Концепция Зельтманна, разумеется, включала и запрет на курение во всех служебных помещениях, словно из-за этого лишения крепла злая хватка у сколоченных им групп. Тойера такая мера не задела — он сам уже несколько лет назад бросил курить вопреки всем общепризнанным моделям никотиновой зависимости. Штерн не курил вообще — берег здоровье, Лейдиг курил тайком — боялся матери. Зато Хафнер по-прежнему не вынимал изо рта сигарету и при необходимости готов был заткнуть сигнализатор дыма старыми носками. Вот и сейчас он дымил как паровоз, так как дама из прокуратуры еще не появилась.

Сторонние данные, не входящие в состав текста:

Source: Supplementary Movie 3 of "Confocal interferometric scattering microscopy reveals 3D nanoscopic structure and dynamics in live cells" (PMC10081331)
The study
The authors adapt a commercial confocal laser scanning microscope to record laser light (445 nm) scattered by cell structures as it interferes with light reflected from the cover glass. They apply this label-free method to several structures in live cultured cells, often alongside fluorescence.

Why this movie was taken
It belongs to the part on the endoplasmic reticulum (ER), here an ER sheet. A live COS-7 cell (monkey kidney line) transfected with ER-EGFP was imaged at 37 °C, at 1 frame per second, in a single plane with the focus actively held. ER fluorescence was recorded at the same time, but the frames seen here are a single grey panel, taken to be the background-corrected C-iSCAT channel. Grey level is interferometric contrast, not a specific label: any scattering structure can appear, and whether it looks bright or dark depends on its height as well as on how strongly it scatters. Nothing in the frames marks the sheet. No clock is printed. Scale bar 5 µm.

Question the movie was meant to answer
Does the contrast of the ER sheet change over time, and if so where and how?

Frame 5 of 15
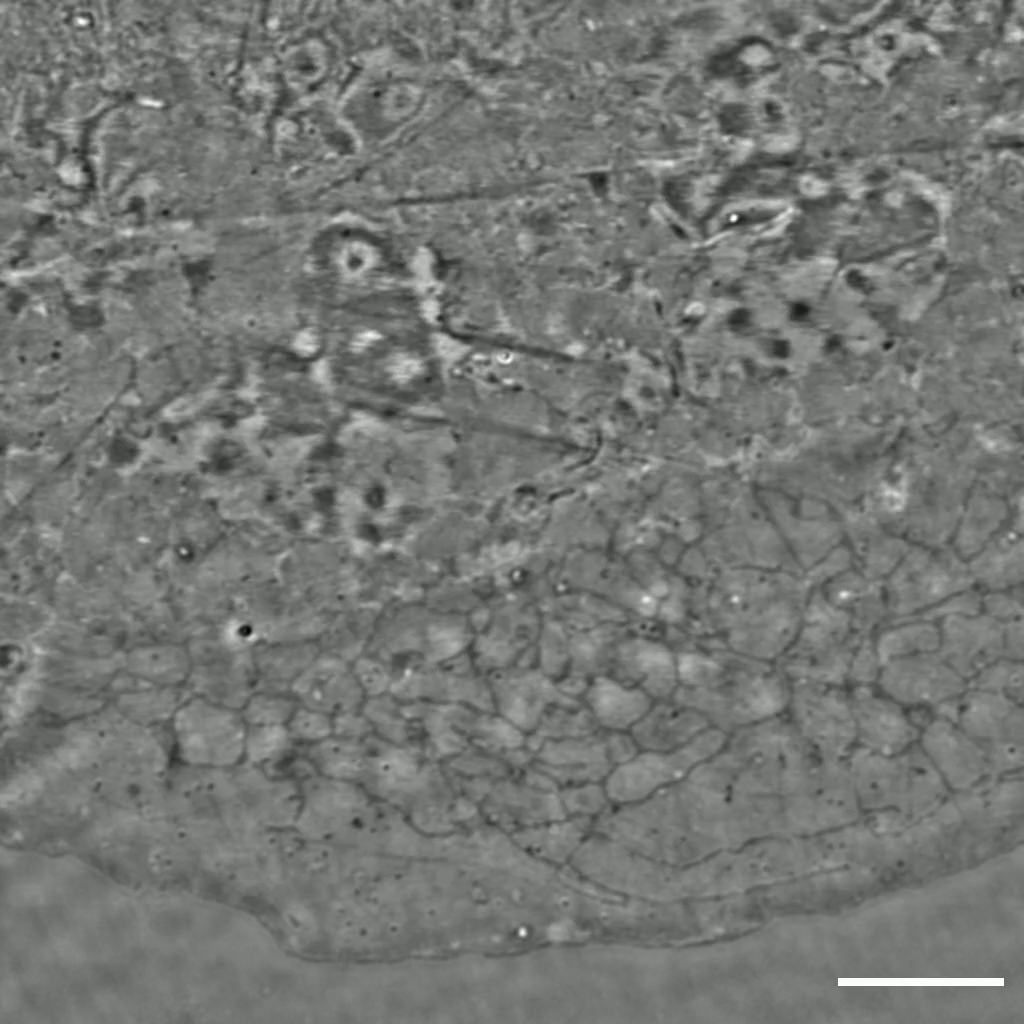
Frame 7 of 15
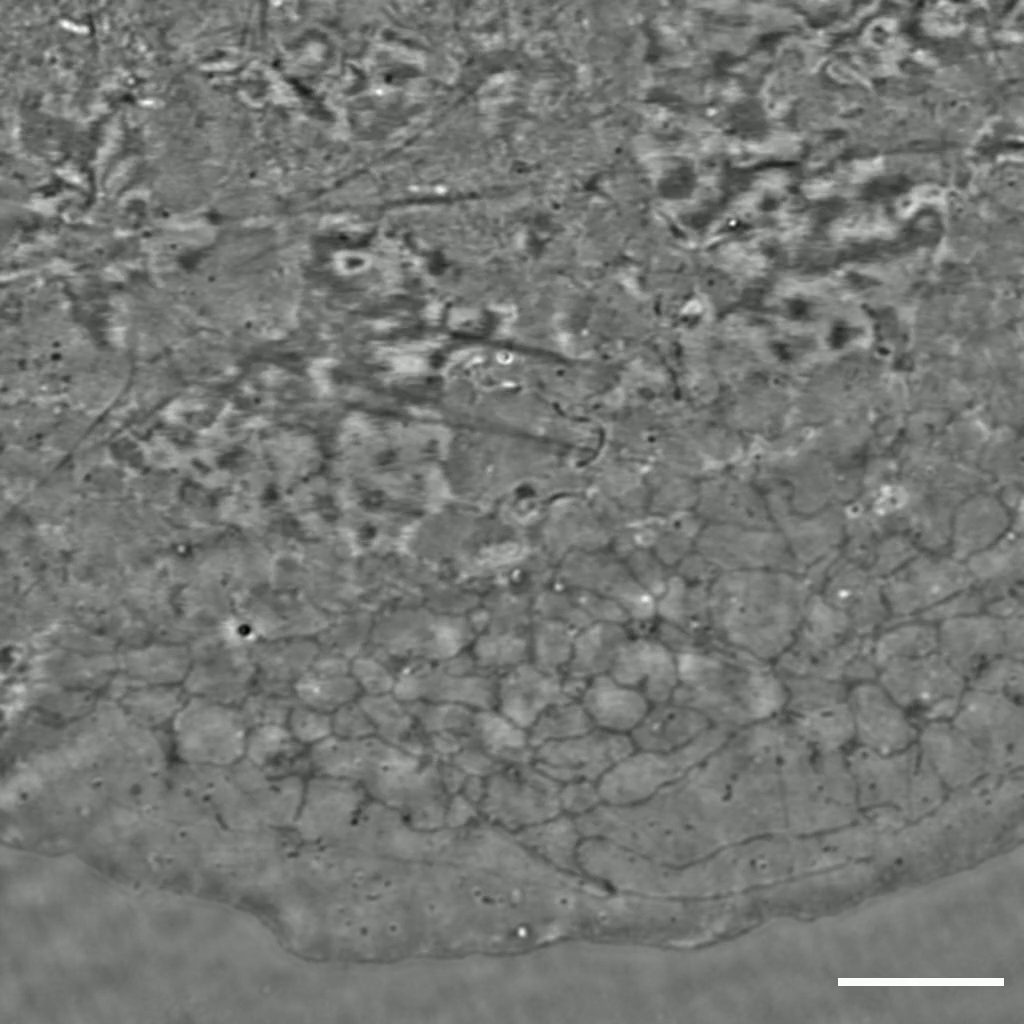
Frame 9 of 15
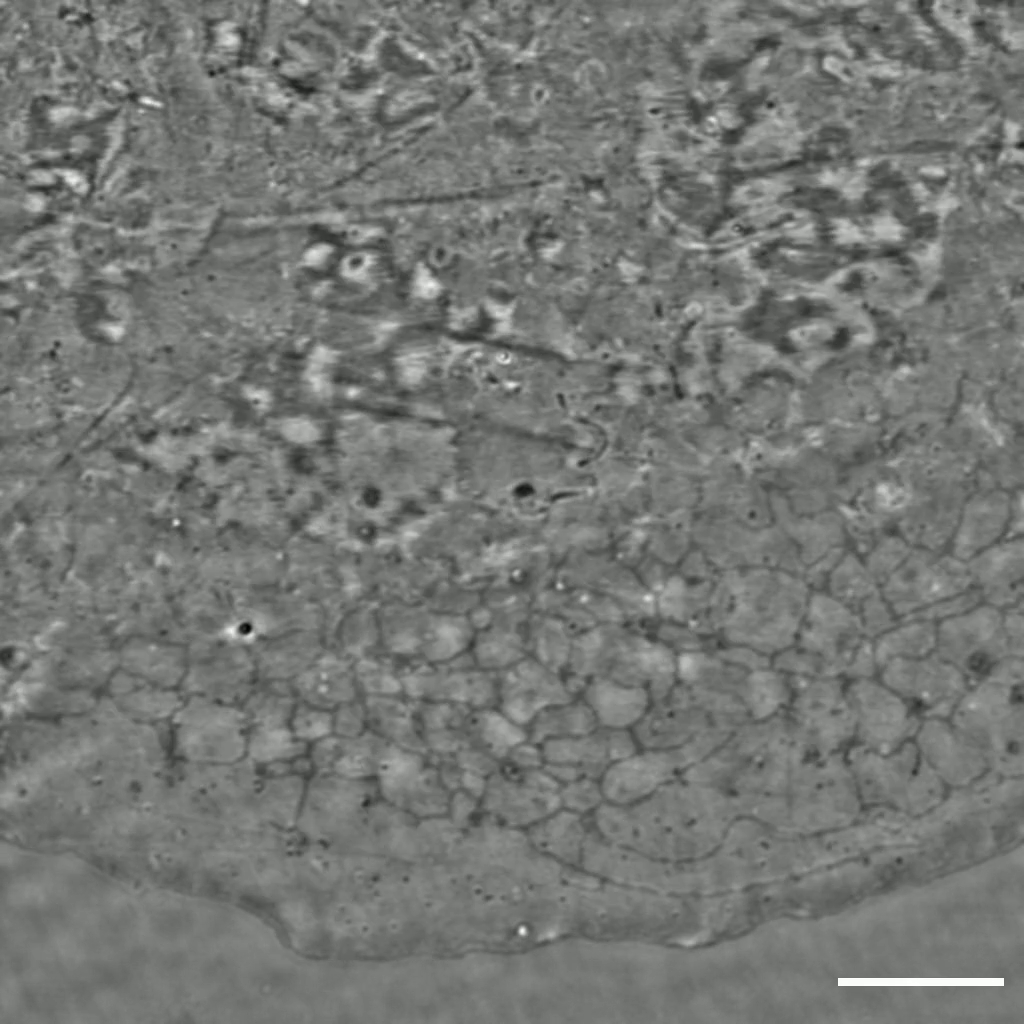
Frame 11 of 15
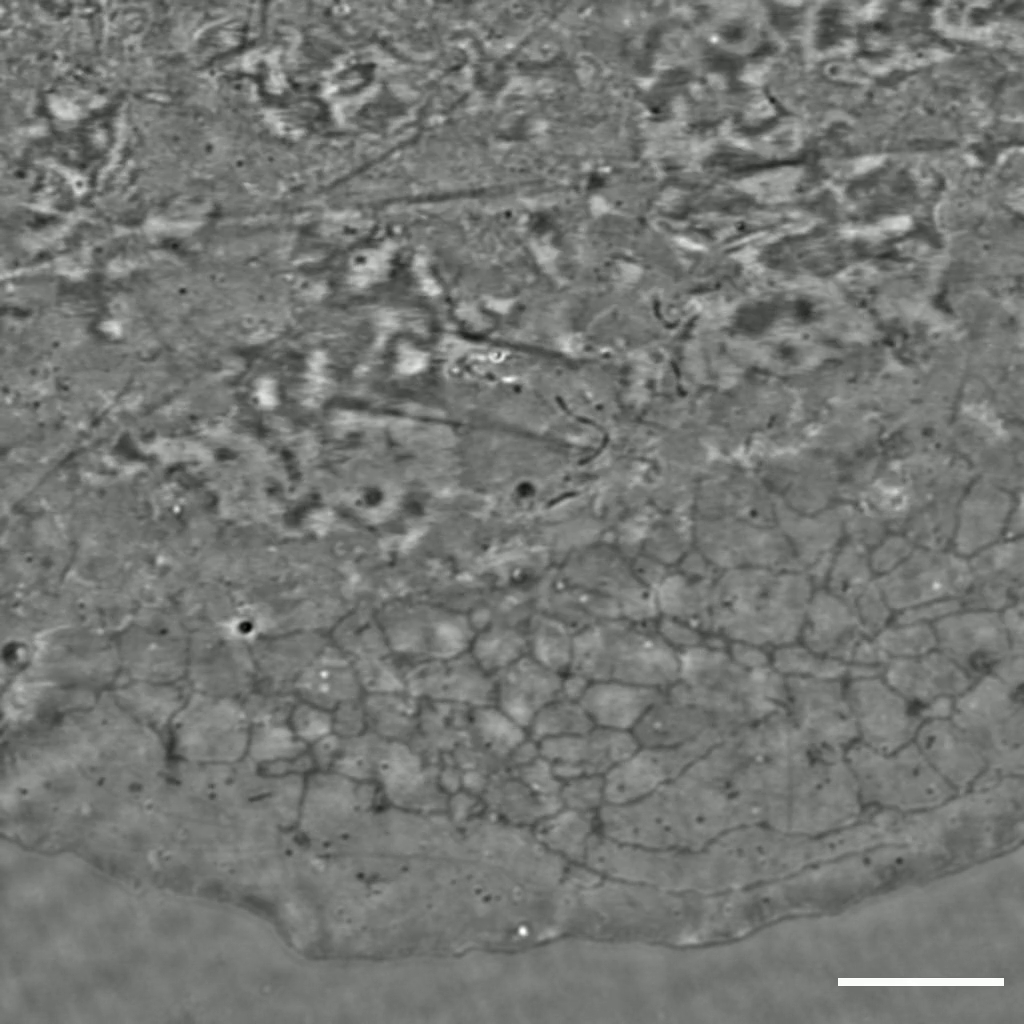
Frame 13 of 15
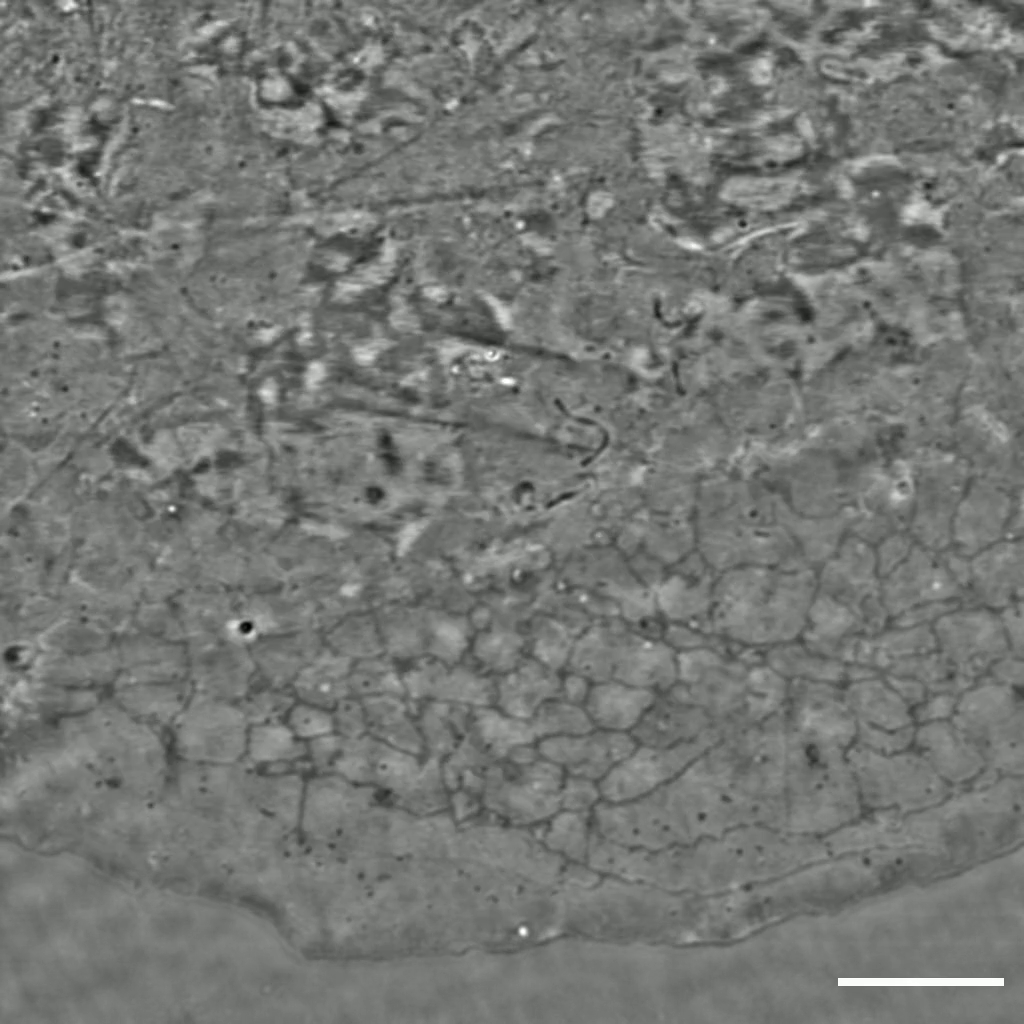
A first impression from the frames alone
Dark spots return to the same sites although the pattern between them is redrawn. Seen: spots about 1 µm apart appear in frame 5, merge into broad patches around frame 9, and reappear in frame 15. The notes measured over a third returning within about 0.3 µm, against less than a tenth expected by chance. Inference: the territory has a hidden fixed layout of attachments or held objects under moving membrane. Podosome-like contacts have similar sizes and also look dark in reflection, but normally last minutes, so membrane would have to mask and unmask them. Contacts between the ER and the plasma membrane are another possibility.

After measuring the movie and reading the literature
Dark spots on an ER sheet mostly linger
On one rippling sheet of endoplasmic reticulum filmed for 15 seconds, dark spots overlap after ten seconds about twice as often as chance, which slow fading and a few lasting spots can largely explain, with no clear sign that vanished spots come back to hidden fixed sites.

First, what could not be tested: there is one cell, one movie and 15 frames, no fluorescence frames, and no other opened movie with a comparable sheet (0 of 3). Minutes-long persistence and any marker for attachments are out of reach, and I did not measure how small a returning minority the test could detect.

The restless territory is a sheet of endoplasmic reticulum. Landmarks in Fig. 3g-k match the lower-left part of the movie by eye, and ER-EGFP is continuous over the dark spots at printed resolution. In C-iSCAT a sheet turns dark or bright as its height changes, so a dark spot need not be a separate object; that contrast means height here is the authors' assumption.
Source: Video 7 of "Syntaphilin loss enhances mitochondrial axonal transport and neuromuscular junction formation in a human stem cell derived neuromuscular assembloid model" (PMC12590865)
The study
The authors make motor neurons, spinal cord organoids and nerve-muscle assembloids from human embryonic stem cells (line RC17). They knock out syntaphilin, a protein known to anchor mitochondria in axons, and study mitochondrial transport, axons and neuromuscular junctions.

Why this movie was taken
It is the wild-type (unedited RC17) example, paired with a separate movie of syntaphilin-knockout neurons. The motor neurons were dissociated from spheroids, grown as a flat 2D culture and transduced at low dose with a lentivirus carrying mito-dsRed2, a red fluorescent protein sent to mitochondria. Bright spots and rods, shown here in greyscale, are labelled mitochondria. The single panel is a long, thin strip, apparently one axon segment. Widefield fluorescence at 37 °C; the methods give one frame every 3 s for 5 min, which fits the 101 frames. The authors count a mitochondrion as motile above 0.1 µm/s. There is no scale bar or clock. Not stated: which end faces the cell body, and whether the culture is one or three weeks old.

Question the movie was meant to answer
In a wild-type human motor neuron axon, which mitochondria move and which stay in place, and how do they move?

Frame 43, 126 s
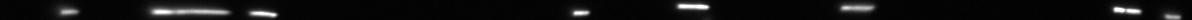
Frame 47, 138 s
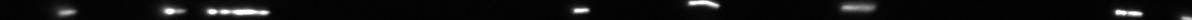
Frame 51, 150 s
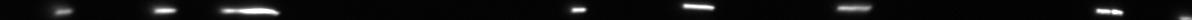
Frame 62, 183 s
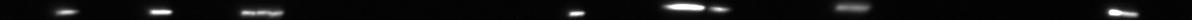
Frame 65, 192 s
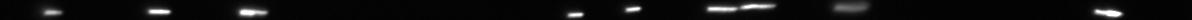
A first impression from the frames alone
A moving mitochondrion apparently leaves its rear piece on a parked one. Seen: the newcomer stalls, its rear swelling draws apart behind a nearly dark gap at 144 s, then closes up on the joint signal by 150 s. The rod that departs is shorter. By the earlier measurements it carries about 30% less signal, while the rod left behind gains about as much as the swelling held. Known: moving and stationary axonal mitochondria can fuse and divide. Inference: transport may deliver matrix to a parked site piecemeal, so an organelle classed as motile also feeds the stationary pool. Overlap without fusion remains possible.

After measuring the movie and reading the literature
Moving mitochondrion drops a piece beside another
Once in a five-minute movie of one human motor neuron axon, a moving mitochondrion stalled and went on about 30% dimmer, leaving its rear piece at a parked mitochondrion; the two could still be told apart half a minute later, and whether their contents ever mixed is untested.

Two tests this finding needs cannot be run on this movie: a membrane label or super-resolution to show whether the traveller was one mitochondrion, and a marked matrix to show whether contents mix. What follows is one event in one axon.

A parked mitochondrion gains mass from a passing one. The traveller arrives as a long rod and jams at the third parked mitochondrion it meets. While it is stalled its rear end rounds up and the signal ahead of that end falls over four frames almost to background. The front leaves to the right; the rear does not. Of six parked rods this traveller met and that could be weighed, only this one kept extra signal.

The masses agree. About 65k grey units arrive, the rear piece holds about 18k, and about 43k departs. The parked site gains 16k over its bleaching trend, or 15-19k across every bleach rate fitted here. Fourteen comparisons of ordinary crossings and separations give 0.97-1.05, and the measure detects a bead of under 4k. The observation stands.

Its cause is less certain. In transit the traveller shows no notch where the rear piece ends. A simulation shows that a dark gap of 2 pixels would have been visible, but two mitochondria in direct contact would not have been told from one. Division is the better guess, not a demonstration.

The first reader's inference, delivery of matrix into the parked organelle, is not shown. At 177-183 s the complex stretches and a notch divides it into 17-18k and 29-31k, nearly the masses of the rear piece and the original rod; no parked rod does this in 192 frames. That suggests two bodies side by side. The notch is deep in only 3 of 19 frames, and at 228 s another dip splits the complex near its middle, which does not fit. Later the object is steady and more even, so late fusion remains possible. A small bead leaves at 240 s; an excess of 6-14k, depending on the bleach rate, is still there at 300 s.

In the knockout movie, 0 of 8 weighed encounters show a gain. One axon each supports no comparison.

The source paper does not describe the event; its analysis sorts tracks by mean speed, and its printed wild-type kymograph does not look like this axon. The nearest known work is in fly motor axons, where 27 of 35 fusion and fission events joined moving and stationary mitochondria; fusion of a motile with a stationary mitochondrion is also filmed in cultured motor neurons. What is left as new is small: one weighed drop-off in a human axon, in which the added part is still distinguishable half a minute later.

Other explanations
1. Two touching mitochondria travelled together and the rear one stopped (about 30%). For: fits the masses and a check's zero-gap simulation. Against: a visible gap is excluded, and several constrictions develop only in the stall.
2. The rear piece later fused with the parked rod by 300 s (about 25%; under 10% before 183 s). For: steady 36-38 px object from f81, only a small bead lost. Against: a weak dip at x=244-247 recurs in f84-100 with about 11-15k to its left, but most such dips lie near the control range (control minimum 0.90), so neither side wins.
3. All three fused, then divided unevenly (about 10%). Against: masses match the pre-contact parts. For: f77's even split is not the original proportion.
4. Identity swap: parked rod plus rear piece left, front stayed (about 7%). Against: leaver 43.5k fits the front (about 46k) better than rod + piece (about 50k); margin a few k.
5. Focus, bleaching, saturation (under 5%). Against: neighbour r2 gives 0.99 over the same frames; gain holds at every bleach rate tested. Clipping does affect the total during f47-52, so those sums are lower bounds.
6. Simple overlap with the whole piece leaving later: the one bead that left is 3.7-3.9k against about 18k, so not within this movie; departure after 300 s is unknown.

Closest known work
Nearest: PMC4705540 (opened), Drosophila larval motor axons: 27 of 35 fusion/fission events were between stationary and moving mitochondria, with size exchange, backed by abrupt recovery after bleaching in which passing movers deliver signal. Same: size passes between a mover and a parked organelle. Left as new: one weighed case in a human motor axon where the added part can still be told apart 30-36 s after contact.
PMC3368829 (opened), cultured spinal motor neurons: a motile organelle fuses with a stationary one, with photoconverted label.
PMC8216566 (opened), model: parked mitochondria served by transient fusion or by stopping and restarting.
PMC4798454 (abstract, opened): one contact in 14 ends in fusion in cortical neurons.
Liu 2009 and Cagalinec 2013 are cited in a check, not opened.

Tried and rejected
Correction: my first version said 16 control comparisons; the list in a check holds 14. First import failed. 'Swelling leaves intact' tested with the bead at f81: too small. That bead pauses on the next rod (f84-87), which then returns to its level as a similar dim spot appears beyond at f89: a likely overlap without retention. Sums in a check during crossings include the passing object; r4's 1.843 in a check is contaminated. The f46 traveller sum, 71.4k, is inflated by its neighbour. My earlier statement that three quarters or less of the gain remains depends on the bleach rate: 6.0-14.3k at f101. The right-hand docking (r7) was not resolved into parts. No scale bar, so no micrometres.

Лейдиг не счел нужным менять свою элегантную позу только из-за того, что в кабинет вошли его коллеги и шеф: он развалился в кресле, положил ноги на стол и сцепил на затылке пальцы; одет он был безупречно, но старомодно — единственный ходил в костюме. Порой он излучал бездонную самоуверенность, но только тогда, когда рядом не было его матери.
Хафнер не мог или не желал отказаться от своей гипотезы. Он снова забубнил о «масленичном деликте». Но от него просто отмахнулись, не тратя времени на комментарии.
— Он зацепился за мост Теодора Хойса, — проговорил Штерн. — Значит, он не мог с него ни спрыгнуть, ни упасть, ни быть сброшенным, ведь тогда его понесло бы дальше, течение там не приведи Господь. Кроме того, там нашлись бы и свидетели происшествия.
Тойер кивнул.
Лейдиг, зевнув, сказал:
— Значит, он воспользовался Старым мостом или даже плотиной.
Хафнер упрямо потряс головой; было видно, как сильно его задела эта история.